- [Exercise objective]
Leaving out every picture, copy the lines of the material below exactly, from the line containing "How do CXCR4" through the line containing "Frame 357, 35.60 s".

* * * *

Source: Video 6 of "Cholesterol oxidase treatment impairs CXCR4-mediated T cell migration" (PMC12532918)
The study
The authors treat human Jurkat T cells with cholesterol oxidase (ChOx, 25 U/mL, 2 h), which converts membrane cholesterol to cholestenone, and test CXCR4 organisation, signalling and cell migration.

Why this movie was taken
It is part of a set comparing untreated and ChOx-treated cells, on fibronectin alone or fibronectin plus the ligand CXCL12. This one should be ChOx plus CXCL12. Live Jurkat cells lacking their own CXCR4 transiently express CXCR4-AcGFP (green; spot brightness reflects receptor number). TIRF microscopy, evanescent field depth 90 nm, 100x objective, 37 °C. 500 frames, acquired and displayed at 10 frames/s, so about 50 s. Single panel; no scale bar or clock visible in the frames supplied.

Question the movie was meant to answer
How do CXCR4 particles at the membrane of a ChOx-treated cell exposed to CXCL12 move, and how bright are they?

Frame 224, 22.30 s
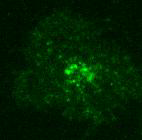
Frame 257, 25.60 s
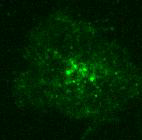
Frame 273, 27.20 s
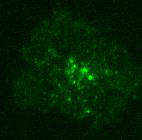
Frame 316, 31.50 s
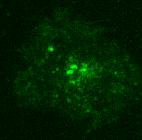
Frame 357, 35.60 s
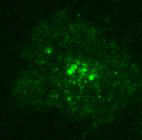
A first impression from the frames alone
A receptor carrier runs outward and joins an older structure, which then becomes much brighter. Seen: a spot leaves a lasting site at 25.0 s, covers several spot-widths in about a second, settles beside the outlying dot, and by 27.6-31.5 s a single compact bright patch remains. No outward spread of signal follows. Inference: microtubule transport followed by docking or fusion between internal compartments. This is the only clear directed run in the movie, and it suggests that the peripheral receptor store is fed from the centre. Brightening could also come from the patch settling closer to the glass.

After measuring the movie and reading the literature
A receptor spot runs and joins another
In one T cell, once, a bright spot of the receptor CXCR4 slid in a nearly straight line for about one and a half seconds to an older, dimmer spot, and one lasting bright patch remained there, as ordinary movement of internal membrane carriers could produce.

What cannot be tested comes first: the movie has one colour and one TIRF depth, with no compartment marker and no microtubule drug. Whether the objects are internal membrane, ride microtubules or fuse is inference. The count is one event in one cell.

T cells keep part of their receptors on internal membranes, and TIRF can show those lying close to the glass. Here a spot between the central group and an outlying dot brightens in place from about frame 245. Near frame 251 it sets off, and by frame 264 it is beside the dot. It covers 8.9 px with 0.24 px scatter across its path. Random walks with the same step size were this straight in 0 of 200,000 trials. My automatic search returned no other run in this movie, at one threshold. Speed is about 0.5-1 um/s, depending on an unstated pixel size. A faint spot occupied the starting site before and after, and no track joins it to the central group. That it is fed from the centre is therefore not shown.

While both are resolved, the carrier is on average 3.8 times brighter than the dot, and together they give 2680 +/- 90 units. At contact the signal does not rise: it falls and spreads into a dim arc (271-276). The patch that follows holds 2800-3180 units, close to the sum, then 2130 at 306-310, and only then 3500-4360 at 316-345. That largest rise has no visible arrival and no matching rise in the background. Central spots vary as much without any run, so a depth change is enough. The dot was already brightening before contact. Shape does not help: single control spots favour a two-object fit as strongly as the patch does. Docking, fusion and departure with replacement remain open.

Among three sister movies, joining appears in none. One, untreated with CXCL12 by file order, shows a spot that moves 7.5 px, stops and stays bright. The two fibronectin-only movies are too crowded to judge.

The paper's Fig. 6 panels, served under the Fig5 file name, pool mobility, diffusion, brightness and cluster size; I found no text, caption or supplement passage on runs or carriers. Marked endosome runs (PMC3167862) and receptor vesicles in Jurkat TIRF (PMC6763463) are well known. What is left is a single unmarked CXCR4 example, useful mainly as a caution that a bright particle in this assay may be an internal carrier.

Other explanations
1. Docking or overlap without fusion, later brightening from approach to the glass (about 50%). For: late rise without an arrival; central spots vary two- to three-fold without any run. Two-Gaussian fits do not help decide: control spots favour two Gaussians just as strongly (median AIC gain 75-97 in controls and the lone dot, 75 in the patch), so I withdraw that as evidence for two objects.
2. Carrier dims and leaves at 271-276 while the old dot brightens by itself (15%). For: the signal drops by about half in one frame at 271, and the dot was already rising. Against: the patch moves over from the carrier's side in 276-281.
3. Diffusing surface cluster (5%). For: on distance alone, at 65 nm/px and D 0.019 um2/s, 5% of walks go this far, and single tracks up to about 0.3 um2/s are plotted in the paper. Against: straightness.
4. Membrane fold or contact change (10%). For: dim arc, and a simultaneous change at the central group's edge near frame 255. Against: compact spot, steady background.
5. Unrelated blinking (under 5%): position is continuous over 16 frames. Drift, saturation, compression (under 2%).

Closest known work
Nearest opened: PMC3167862, GFP-Rab5 endosomes tracked in HeLa and RPE cells, with microtubule-dependent runs (scored at 0.17 um/s or more, long ones at 1-2 um/s), some outward. Same: straight runs at this speed. Differs: endosome marker, drug and motor tests, no CXCR4. Left as new here: one unmarked CXCR4 example in a Jurkat cell ending at an older spot.
PMC6763463 (opened): TCRzeta-GFP vesicles in Jurkat TIRF, fusing with the plasma membrane through Rab11. Same: cells and imaging. Differs: receptor and endpoint.
PMC9315926 and PMC11383527 (opened at passages): same group's CXCR4 SPT-TIRF; those passages report diffusion and cluster size, no carriers.
Abstracts only: PMC7916135 (LAT vesicle transport in T cells), PMC9359993 (kiss-and-run of Rab5 vesicles with sorting endosomes).

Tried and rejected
Blinking, drift, saturation and repeated frames as causes. Origin in the central group: no track in kymographs. Two-Gaussian preference as a sign of two docked objects: control spots show it too, withdrawn. "Much brighter because of fusion": early signal is a sum, later rise has no arrival. Run counts as a treatment comparison: detector unreliable in the crowded movies.

* * * *

- [Your solution]
How do CXCR4 particles at the membrane of a ChOx-treated cell exposed to CXCL12 move, and how bright are they?

Frame 224, 22.30 s
Frame 257, 25.60 s
Frame 273, 27.20 s
Frame 316, 31.50 s
Frame 357, 35.60 s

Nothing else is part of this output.